If “nscd” is running, then I think it does the resolving. Otherwise it is handled by libraries.

This weekend I did some further debugging and did run strace. Comparing it with a good run on a working install, I see the problem is with nscd not returning the information needed.

socket(AF_UNIX, SOCK_STREAM|SOCK_CLOEXEC|SOCK_NONBLOCK, 0) = 5
connect(5, {sa_family=AF_UNIX, sun_path="/var/run/nscd/socket"}, 110) = 0
sendto(5, "\2\0\0\0\16\0\0\0\6\0\0\0nu.nl\0", 18, MSG_NOSIGNAL, NULL, 0) = 18
poll({fd=5, events=POLLIN|POLLERR|POLLHUP}], 1, 5000) = 1 ({fd=5, revents=POLLIN}])
read(5, "\2\0\0\0\0\0\0\0\0\0\0\0\0\0\0\0\0\0\0\0\0\0\0\0", 24) = 24
close(5)                                = 0
write(2, "ping: nu.nl: Name or service not"..., 39) = 39
exit_group(2)                           = ?
+++ exited with 2 +++

Instead of debugging that I started the computer from a Leap 15.3 image on USB stick from some months ago. My plan was to do an new install but then I saw the option to do an upgrade and tried that. That worked out wonder-well only problem after the upgrade was that Thunderbird did not want to work with the old profile data. After doing two times “zypper up”, Leap was up-to-date and Thunderbird was also happy again with the old profile data.

So problem solved although I still would have liked to know why nscd was not working.

The Name Service Cache Daemon cache?


 # LANG=C nscd --help
  -i, --invalidate=TABLE     Invalidate the specified cache

Supported tables:
passwd group hosts services netgroup

The nscd statistics may help to indicate what’s going on – “ # nscd --statistics” – the “hosts cache:” is possibly what you could have inspected.

Looking at the output for " sudo nscd --statistics" on my own running Thumbleweed systeem I doubt if it would have helped to find the root cause, but for sure it is something that is good to check.

Likely the next question would have been why nscd could not resolve DNS, I guess my start for that would to kill the running nscd and start it from the command line with the --debug option so that it is running on the foreground and displays messages on the TTY. As it was not my own computer and somebody was waiting fot it to be working, I was happy that the upgrade was working.

Hi
Are you using NIS, NIS+ and LDAP? If not remove nscd, likely a red-herring. It’s not installed or used here…

If activated turn off nscd. Default configuration of DNS is the biggest annoyance to my experience: https://forums.opensuse.org/showthread.php/565929-Random-DNS-problem-on-Tumbleweed?p=3111967#post3111967

Yes, but, this is assuming that, the “ypbind” package is installed and, that the systemd “ypbind” service is enabled and running.

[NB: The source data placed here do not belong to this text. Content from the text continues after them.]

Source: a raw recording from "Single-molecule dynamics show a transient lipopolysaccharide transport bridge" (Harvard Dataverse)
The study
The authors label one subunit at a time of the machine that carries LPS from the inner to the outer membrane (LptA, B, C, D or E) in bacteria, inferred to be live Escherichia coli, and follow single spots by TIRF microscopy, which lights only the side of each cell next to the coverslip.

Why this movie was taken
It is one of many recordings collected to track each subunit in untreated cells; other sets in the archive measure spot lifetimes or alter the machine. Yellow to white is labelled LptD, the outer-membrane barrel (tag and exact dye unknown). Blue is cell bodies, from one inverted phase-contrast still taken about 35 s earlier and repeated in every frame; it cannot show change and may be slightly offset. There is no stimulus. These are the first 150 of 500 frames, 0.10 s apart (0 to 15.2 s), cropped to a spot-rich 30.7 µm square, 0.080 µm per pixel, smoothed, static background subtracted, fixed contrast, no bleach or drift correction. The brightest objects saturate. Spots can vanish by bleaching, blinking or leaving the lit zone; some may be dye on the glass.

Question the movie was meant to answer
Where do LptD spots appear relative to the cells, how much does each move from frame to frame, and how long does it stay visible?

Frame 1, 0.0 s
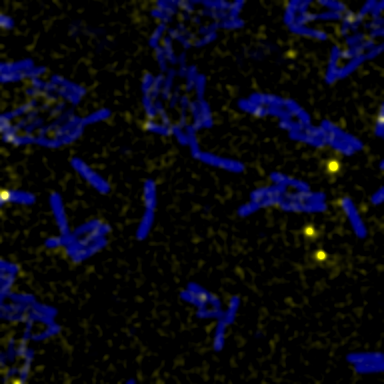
These rods, probably *E. coli*, must keep supplying lipopolysaccharide (LPS) to the outer leaflet of their outer membrane, where it forms a barrier against many antibiotics and detergents. From other work, the ATPase LptB drives LptFG, with LptC, to extract LPS from the inner membrane. LPS then crosses the periplasm along a bridge of LptA, whose far end docks on the periplasmic domain of LptD. The LptD barrel, plugged by LptE, inserts LPS into the outer leaflet. Outer-membrane proteins generally diffuse little because LPS and neighbouring barrels crowd them, so LptD is expected to stay nearly still whether or not a bridge is attached; its mobility alone may not report bridging.

Here the cells lie singly and in packed clusters, and labelled LptD is sparse: a bright spot sits near one end of a rod at the field's edge, another lies on a cell at the opposite edge, and fainter signals overlap the clusters. Those faint signals could be single LptD molecules, out-of-focus label or cell autofluorescence. The three brightest isolated spots lie on bare glass, so they are probably stuck dye or shed material rather than LptD working in an envelope. One frame cannot show motion or lifetime.

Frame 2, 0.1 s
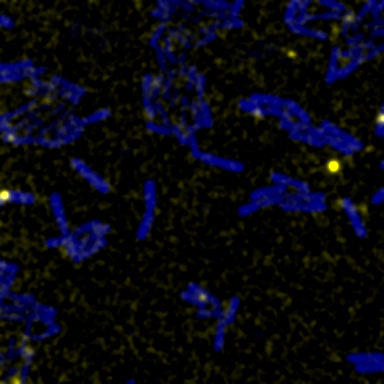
The cell-associated LptD signals hold their places over this first 0.1 s, as expected for a barrel held in a crowded outer membrane. The bright signals on the rods at the two opposite edges stay put, as do fainter ones on the small group of cells below centre and on the upper chain of cells. One step this short argues against freely diffusing protein, which would probably blur or travel about a micrometre, but a slowly diffusing membrane protein could look just as still.

The clear change is off the cells: two of the three bright spots on bare glass vanish within one frame, while the third persists. They may have bleached, blinked or drifted out of the lit layer. Loss of both together makes passing material at least as likely as the stuck dye I favoured earlier. Neither loss measures how long LptD stays in an envelope. Fainter signals in the packed clusters change no more than flicker.

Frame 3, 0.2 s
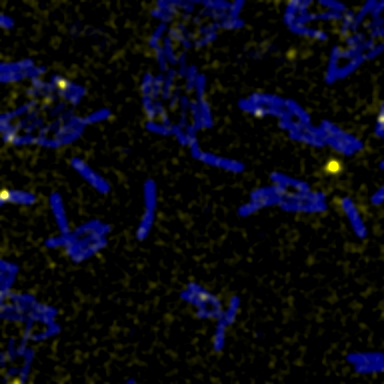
A labelled LptD signal switches on within one frame on a rod at the margin of a packed cluster, where nothing stood above background 0.1 s earlier. This is too fast to be a new barrel being made: in other work LptD folding and disulfide rearrangement, with LptE, take many minutes. No spot nearby at 0.1 s could obviously have moved there. More likely a dye already in the envelope left a dark state, or labelled material from the medium landed on or passed over the cell. The two losses off the cells keep that second option open, and whether the spot stays will help separate them.

The established LptD signals on the two edge rods hold position, again fitting slow diffusion in a crowded outer membrane. Fainter ones, on the upper chain and the small group below centre, stay within localisation and brightness noise, so they show no resolvable movement.

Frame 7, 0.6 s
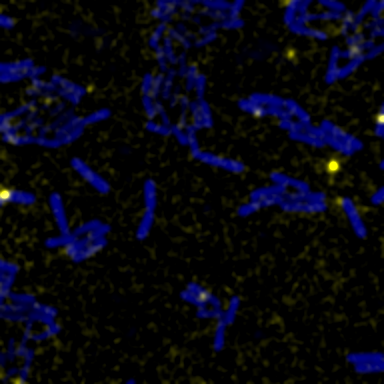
The signal that switched on at the cluster margin is gone by 0.3 s and has not returned there by 0.6 s, so it was visible in only one frame. That weakens the idea of LptD stably lodged there with its dye recovered from a dark state, although a brief blink remains possible. Labelled material passing through the lit layer now looks more likely. A faint spot just beyond the same cluster at 0.6 s is too isolated in time to link to it.

The LptD signals on the two edge rods and the small group below centre persist with no resolvable travel. The upper-chain signal dims around 0.4 s, then is seen again at nearly the same place, probably flicker of one retained label. Shifts of roughly 0.15 µm or less over 0.4 s suggest diffusion no faster than about 0.01 µm²/s, fitting a crowded outer membrane. The bright spot on glass is equally still, so stillness cannot distinguish a bridged barrel from an idle one or from stuck dye.

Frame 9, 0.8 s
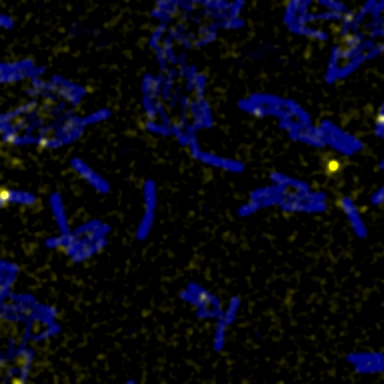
The upper-chain LptD appears to stay put while its dye flickers: its signal sinks nearly to background at 0.7 s and returns at 0.8 s in almost the same place. This second dim-and-return supports one retained label over successive arrivals, so a 0.1 s gap need not mean LptD has left the envelope or come apart. The signals on the two edge rods and the small group below centre also stay in place, still fitting slow diffusion in a crowded outer membrane.

A new signal switches on at 0.8 s along the lower margin of the packed cluster near the left-edge rod, while a fainter neighbour there persists across the interval. Dye recovery or arriving material could explain the new spot; one frame cannot decide.

Off the cells, a spot fades at 0.7 s and is gone by 0.8 s without obvious travel, probably glass-bound dye that blinked or bleached partway through an exposure.

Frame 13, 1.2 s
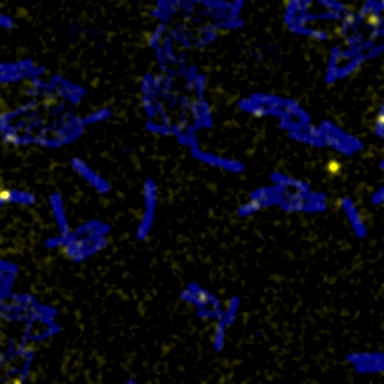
LptD in the established spots remains confined: the labels on the two edge rods, the upper chain and the small group below centre show no resolvable travel over another 0.4 s. About a second without net drift fits slow diffusion in a crowded outer membrane, but cannot tell LptD docked to an LptA bridge from an unbridged barrel.

The label that lit up on the packed cluster near the left-edge rod at 0.8 s is gone by 0.9 s, while its fainter neighbour persists. With no spot nearby to mark a path, a brief blink and labelled material passing through the lit layer both remain possible.

A different signal switches on at 1.1 s in the cluster at the upper-right corner and is still at the same place at 1.2 s. That briefly held position favours attached label, probably a dye leaving a dark state or material that has just landed, over freely passing protein. A faint signal on the cluster right of centre appears only at 1.2 s and may be flicker.

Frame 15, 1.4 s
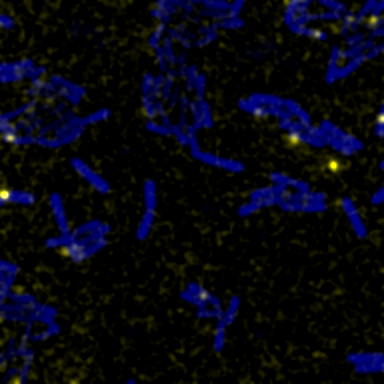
A new label lights up at 1.4 s on the lower margin of the upper chain, with nothing distinct there at 1.3 s. It cannot be the chain's established LptD having moved, because that fainter signal is still in place more than 3 µm away. A dye recovering in an envelope or labelled material arriving from the medium could each explain it, and its position at the cell edge, with a slightly offset cell image, leaves attachment to glass possible. A weaker signal also appears at 1.4 s on a rod in the upper-right cluster.

The label that came on at 1.1 s in that corner stays put through 1.4 s, strengthening the case for attached rather than passing material. The faint signal right of centre is gone by 1.3 s, consistent with flicker.

LptD on the edge rods and the small group below centre still shows no resolvable travel, as expected for slow outer-membrane diffusion.

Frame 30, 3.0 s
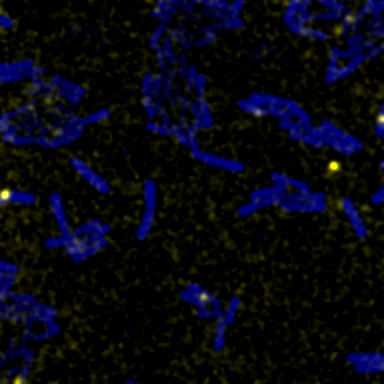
LptD remains confined while individual labels brighten and dim around it. The labels on the two edge rods, the upper chain and the group below centre shift no more than roughly 0.1-0.2 µm over 1.6 s. That tightens the rough diffusion estimate to about 0.005 µm²/s or less, fitting a barrel held in a crowded outer membrane, though still not revealing whether an LptA bridge is docked.

The label at the upper chain's lower margin is gone by 1.5 s, a one-frame event suggesting a brief blink or passing material. The corner label that appeared at 1.1 s is gone by 1.6 s, while a fainter neighbour about 2 µm away, present since the start, persists. On the large left-hand cluster, the lower-margin label, also present since the start, nearly doubles in brightness from 1.4 to 2.7 s, then falls back within one frame and dips further at 3.0 s, all without travelling. A second dye lighting up beside it for 1.3 s, or one dye changing its output, fits better than diffusion.

Beside the small cluster near the left-edge rod, a signal reappears intermittently at one site, probably retained, blinking label. The stationary glass spot dims and recovers too, so flicker needs no LptD activity.

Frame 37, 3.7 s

  • Possibly, this Red Hat bug report may shed some light on what’s going on – <449126 – nscd does not follow NIS server binding changes.
    A known “nscd” behaviour is, if the NIS domains are changed without restarting the Name Service Cache Daemon, the new entries will take quite some time – possibly hours – to appear in the cache …

Hi
But is the Original Poster :wink:

@marel:

I meant to point my comment to Malcom’s reply to you and, that’s what I’m now doing … :wink:

Neither my father’s machine nor mine is running anything fancy, only DNS and for sure not NIS, NIS+ or LDAP, I am running dnscrypt-proxy without problems.

Yes, I could kill nscd but things for me have always been working and the problem with my father’s machine was because of an update going bad which was solved after finishing the upgrade so I see no reason currently to kill it.

Yesterday I did have a look at the Anatomy of a Linux DNS Lookup series and concluded that things I thought were simple are in fact quite complex, I still wonder how much time it would have costed to find the root-cause of the problem.